Indeed, he went further and installed two parsonages: one for the English community on the western bank of the Buffalo River and another for the German military community now established at Panmure on the eastern bank.

The first minister to the English community was the Reverend Joseph Willson who was transferred from Post Retief. Rudolph von Hube, a German-speaking Pole, was appointed to minister to the Germans.

Little is known of Reverend Willson, and his sojourn at East London was very brief because he was murdered while on his way to conduct a Sunday service.

His parish included the troops quartered at the military posts within the East London district. One afternoon late in February 1858, only six months after his arrival, he set out on foot for Fort Pato where he intended to preach.

He was attacked and murdered somewhere in the vicinity of Fort Grey, although his absence was not noticed until the following Sunday when "serious apprehensions" began to arise and the police at East London were ordered out on a search.

They found his remains only ten days after the murder.
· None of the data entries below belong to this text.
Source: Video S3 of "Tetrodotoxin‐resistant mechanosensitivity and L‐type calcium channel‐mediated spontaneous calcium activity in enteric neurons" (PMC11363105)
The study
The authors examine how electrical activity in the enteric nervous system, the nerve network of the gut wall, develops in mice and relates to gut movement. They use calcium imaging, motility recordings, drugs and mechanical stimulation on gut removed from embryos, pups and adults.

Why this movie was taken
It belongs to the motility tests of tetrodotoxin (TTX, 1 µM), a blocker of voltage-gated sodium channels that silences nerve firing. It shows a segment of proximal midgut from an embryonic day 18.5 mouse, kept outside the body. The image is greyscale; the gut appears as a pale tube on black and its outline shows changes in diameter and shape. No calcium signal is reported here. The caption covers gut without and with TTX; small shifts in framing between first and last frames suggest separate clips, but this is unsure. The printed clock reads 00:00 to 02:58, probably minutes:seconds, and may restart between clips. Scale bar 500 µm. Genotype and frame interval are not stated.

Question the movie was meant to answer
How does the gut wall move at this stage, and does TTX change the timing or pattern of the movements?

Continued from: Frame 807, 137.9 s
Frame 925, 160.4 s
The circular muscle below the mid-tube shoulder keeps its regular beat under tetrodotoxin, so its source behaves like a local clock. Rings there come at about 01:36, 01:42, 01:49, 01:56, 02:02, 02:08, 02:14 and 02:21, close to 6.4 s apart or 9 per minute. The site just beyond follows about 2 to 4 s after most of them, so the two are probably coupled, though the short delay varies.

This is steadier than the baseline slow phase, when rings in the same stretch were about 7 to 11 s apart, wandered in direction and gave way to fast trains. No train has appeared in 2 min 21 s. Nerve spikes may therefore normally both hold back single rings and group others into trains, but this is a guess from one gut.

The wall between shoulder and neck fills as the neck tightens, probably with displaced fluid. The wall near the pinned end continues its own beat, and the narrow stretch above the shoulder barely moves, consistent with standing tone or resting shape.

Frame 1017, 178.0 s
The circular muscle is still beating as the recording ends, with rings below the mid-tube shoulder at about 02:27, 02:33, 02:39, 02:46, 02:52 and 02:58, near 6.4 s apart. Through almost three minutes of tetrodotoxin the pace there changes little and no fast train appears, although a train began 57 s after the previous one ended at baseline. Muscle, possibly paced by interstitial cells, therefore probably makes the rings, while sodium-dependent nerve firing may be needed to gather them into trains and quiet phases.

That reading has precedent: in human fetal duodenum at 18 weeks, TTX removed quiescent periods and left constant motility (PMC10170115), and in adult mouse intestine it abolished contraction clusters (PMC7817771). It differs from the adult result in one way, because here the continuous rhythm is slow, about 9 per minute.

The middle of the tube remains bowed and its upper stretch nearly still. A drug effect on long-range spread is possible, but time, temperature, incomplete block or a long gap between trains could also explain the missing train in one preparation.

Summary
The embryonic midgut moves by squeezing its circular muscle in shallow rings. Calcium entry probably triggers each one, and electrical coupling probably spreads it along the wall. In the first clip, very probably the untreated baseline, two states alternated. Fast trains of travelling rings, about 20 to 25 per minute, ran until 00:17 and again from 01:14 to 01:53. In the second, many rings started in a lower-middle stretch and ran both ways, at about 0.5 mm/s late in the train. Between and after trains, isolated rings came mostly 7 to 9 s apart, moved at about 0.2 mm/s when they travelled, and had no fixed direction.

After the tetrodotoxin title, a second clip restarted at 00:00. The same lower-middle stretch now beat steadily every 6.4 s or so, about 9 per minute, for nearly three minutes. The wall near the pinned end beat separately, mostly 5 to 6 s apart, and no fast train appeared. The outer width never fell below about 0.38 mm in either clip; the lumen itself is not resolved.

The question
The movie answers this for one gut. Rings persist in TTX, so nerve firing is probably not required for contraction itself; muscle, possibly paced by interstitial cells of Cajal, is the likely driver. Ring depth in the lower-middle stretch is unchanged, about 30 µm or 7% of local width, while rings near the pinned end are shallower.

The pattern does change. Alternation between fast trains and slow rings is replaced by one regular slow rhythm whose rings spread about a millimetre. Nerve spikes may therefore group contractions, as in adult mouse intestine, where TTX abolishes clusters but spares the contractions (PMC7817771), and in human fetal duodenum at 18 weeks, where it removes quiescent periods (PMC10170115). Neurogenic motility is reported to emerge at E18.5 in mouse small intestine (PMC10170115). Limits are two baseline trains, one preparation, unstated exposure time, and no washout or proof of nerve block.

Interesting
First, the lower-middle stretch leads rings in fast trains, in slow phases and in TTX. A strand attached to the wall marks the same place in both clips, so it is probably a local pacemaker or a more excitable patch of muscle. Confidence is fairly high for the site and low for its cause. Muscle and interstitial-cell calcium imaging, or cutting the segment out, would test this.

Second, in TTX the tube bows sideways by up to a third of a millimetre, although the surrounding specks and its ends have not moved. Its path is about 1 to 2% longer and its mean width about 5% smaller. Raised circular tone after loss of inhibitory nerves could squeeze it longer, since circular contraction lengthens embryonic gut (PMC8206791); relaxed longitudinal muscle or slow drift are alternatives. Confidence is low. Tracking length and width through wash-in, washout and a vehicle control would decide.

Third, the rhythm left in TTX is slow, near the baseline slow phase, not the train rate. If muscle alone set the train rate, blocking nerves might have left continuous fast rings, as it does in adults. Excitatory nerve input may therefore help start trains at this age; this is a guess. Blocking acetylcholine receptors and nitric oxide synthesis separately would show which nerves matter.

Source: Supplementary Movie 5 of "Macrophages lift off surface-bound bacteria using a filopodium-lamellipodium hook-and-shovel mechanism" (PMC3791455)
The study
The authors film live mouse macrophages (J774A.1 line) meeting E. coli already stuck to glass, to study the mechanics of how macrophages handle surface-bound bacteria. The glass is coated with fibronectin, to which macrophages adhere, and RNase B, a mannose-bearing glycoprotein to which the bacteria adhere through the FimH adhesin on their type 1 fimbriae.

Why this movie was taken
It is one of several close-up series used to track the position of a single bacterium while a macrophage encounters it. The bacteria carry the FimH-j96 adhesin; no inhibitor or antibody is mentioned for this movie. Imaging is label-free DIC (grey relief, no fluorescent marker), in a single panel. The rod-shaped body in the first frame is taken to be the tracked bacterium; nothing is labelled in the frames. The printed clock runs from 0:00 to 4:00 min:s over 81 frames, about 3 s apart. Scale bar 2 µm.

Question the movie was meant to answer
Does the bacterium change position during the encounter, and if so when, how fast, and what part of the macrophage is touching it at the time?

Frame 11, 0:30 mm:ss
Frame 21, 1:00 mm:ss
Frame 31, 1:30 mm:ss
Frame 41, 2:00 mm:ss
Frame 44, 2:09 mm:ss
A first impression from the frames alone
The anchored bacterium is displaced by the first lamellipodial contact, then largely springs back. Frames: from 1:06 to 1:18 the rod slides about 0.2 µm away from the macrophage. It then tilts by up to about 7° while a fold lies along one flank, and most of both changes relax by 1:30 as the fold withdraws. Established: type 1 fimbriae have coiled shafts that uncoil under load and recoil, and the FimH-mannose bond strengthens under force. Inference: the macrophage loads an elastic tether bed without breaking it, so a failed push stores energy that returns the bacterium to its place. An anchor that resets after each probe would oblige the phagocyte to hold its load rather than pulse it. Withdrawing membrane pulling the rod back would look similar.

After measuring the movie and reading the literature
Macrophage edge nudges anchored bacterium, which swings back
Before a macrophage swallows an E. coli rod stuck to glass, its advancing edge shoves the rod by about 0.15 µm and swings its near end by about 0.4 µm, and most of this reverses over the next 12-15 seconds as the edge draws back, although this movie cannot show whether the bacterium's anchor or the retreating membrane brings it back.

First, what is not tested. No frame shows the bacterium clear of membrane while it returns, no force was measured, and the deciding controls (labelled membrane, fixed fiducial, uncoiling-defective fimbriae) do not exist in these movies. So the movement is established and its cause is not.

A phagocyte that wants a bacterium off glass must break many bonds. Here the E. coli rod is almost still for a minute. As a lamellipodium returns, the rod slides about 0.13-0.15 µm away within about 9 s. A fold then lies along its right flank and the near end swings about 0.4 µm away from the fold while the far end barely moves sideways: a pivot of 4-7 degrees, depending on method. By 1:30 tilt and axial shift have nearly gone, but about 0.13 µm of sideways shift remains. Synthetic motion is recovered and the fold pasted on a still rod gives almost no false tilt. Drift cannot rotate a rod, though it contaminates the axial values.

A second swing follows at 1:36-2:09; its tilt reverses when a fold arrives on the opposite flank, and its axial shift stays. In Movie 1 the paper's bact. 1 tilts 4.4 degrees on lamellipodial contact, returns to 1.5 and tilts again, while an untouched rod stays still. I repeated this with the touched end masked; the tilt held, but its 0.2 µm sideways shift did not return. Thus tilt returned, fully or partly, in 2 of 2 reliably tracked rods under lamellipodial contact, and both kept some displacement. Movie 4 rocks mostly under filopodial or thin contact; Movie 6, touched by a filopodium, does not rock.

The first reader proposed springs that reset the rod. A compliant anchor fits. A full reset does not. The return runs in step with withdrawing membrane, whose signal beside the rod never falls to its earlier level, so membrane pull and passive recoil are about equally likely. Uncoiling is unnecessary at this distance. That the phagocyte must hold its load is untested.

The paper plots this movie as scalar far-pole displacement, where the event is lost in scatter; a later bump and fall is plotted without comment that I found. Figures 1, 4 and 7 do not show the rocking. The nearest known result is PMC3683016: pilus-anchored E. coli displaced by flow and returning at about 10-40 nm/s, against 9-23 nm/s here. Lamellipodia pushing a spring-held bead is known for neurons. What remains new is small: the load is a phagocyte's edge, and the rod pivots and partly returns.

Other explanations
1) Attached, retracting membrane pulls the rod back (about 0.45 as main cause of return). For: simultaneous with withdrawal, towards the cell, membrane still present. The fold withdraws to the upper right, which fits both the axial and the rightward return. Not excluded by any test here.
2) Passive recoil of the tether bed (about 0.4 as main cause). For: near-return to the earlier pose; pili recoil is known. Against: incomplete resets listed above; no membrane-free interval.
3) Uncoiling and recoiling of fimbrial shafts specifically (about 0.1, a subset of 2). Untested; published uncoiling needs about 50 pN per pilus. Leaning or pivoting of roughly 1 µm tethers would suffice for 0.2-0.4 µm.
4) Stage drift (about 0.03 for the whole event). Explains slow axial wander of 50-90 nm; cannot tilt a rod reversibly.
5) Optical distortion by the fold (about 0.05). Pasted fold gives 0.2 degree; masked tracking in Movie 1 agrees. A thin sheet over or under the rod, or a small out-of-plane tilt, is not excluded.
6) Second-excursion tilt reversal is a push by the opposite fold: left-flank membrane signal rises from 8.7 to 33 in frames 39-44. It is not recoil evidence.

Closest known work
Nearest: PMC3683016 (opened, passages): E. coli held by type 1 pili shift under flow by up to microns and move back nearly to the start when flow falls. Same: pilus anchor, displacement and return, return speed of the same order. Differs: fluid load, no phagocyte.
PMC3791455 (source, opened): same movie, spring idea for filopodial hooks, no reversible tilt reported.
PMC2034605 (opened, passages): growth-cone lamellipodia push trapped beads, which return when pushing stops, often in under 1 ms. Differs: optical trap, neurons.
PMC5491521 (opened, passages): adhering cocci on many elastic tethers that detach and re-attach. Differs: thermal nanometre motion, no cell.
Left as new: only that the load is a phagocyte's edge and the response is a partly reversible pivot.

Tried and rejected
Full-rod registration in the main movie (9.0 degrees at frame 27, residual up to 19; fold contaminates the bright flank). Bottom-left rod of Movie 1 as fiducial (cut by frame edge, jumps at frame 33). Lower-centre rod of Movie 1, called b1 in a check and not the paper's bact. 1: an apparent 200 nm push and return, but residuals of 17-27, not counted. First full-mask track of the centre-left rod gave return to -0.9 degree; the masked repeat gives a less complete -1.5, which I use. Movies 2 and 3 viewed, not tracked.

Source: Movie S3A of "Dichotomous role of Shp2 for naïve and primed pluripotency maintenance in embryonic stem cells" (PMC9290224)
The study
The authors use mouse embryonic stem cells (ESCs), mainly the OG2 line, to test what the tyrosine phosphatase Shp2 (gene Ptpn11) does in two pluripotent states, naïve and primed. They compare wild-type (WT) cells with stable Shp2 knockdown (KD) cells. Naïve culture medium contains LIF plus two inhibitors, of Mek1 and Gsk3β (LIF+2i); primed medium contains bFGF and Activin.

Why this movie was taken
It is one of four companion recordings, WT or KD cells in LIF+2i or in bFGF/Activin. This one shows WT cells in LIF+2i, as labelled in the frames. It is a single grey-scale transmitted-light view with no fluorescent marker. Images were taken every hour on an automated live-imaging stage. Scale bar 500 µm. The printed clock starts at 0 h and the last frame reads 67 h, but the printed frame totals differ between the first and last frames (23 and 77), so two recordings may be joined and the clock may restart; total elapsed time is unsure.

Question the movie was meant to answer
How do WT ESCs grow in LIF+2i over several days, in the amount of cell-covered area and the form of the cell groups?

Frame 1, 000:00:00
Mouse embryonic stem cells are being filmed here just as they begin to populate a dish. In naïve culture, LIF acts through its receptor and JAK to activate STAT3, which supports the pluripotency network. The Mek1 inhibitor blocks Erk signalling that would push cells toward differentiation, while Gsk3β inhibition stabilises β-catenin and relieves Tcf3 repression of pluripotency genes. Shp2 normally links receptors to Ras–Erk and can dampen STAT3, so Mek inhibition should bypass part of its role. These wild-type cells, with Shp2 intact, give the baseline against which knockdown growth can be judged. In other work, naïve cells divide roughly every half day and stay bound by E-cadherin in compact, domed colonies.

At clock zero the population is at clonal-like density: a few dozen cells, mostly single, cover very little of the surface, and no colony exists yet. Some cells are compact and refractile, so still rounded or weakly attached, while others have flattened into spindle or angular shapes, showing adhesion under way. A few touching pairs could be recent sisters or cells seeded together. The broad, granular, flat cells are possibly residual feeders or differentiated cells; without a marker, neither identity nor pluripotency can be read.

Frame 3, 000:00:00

His head had been fractured and there were two spear wounds in his back, although his body was already so badly decomposed that he was recognisable purely by his clothes.

The murder was officially linked to the general state of unrest which existed in British Kaffraria as a result of the Cattle Killing frenzy and its aftermath.

There was, said the Chief Commissioner, so strong a feeling of "irritation and disaffection" among the amaXhosa that no White person, on foot and unarmed, could travel in safety.

Lieutenant Colonel John Maclean immediately put out a reward of 100 for any information leading to the capture of the murderers and consequently three men were arrested.

They were quickly put on trial, found guilty and sentenced to death, but would languish in the prison cells at East London for more than a year awaiting their execution because the authorities were not certain that all three had indeed participated in the crime.

Ultimately, the British Kaffrarian authorities commuted the death sentences to ones of imprisonment because of the uncertainly as to the prisoners' degree of guilt.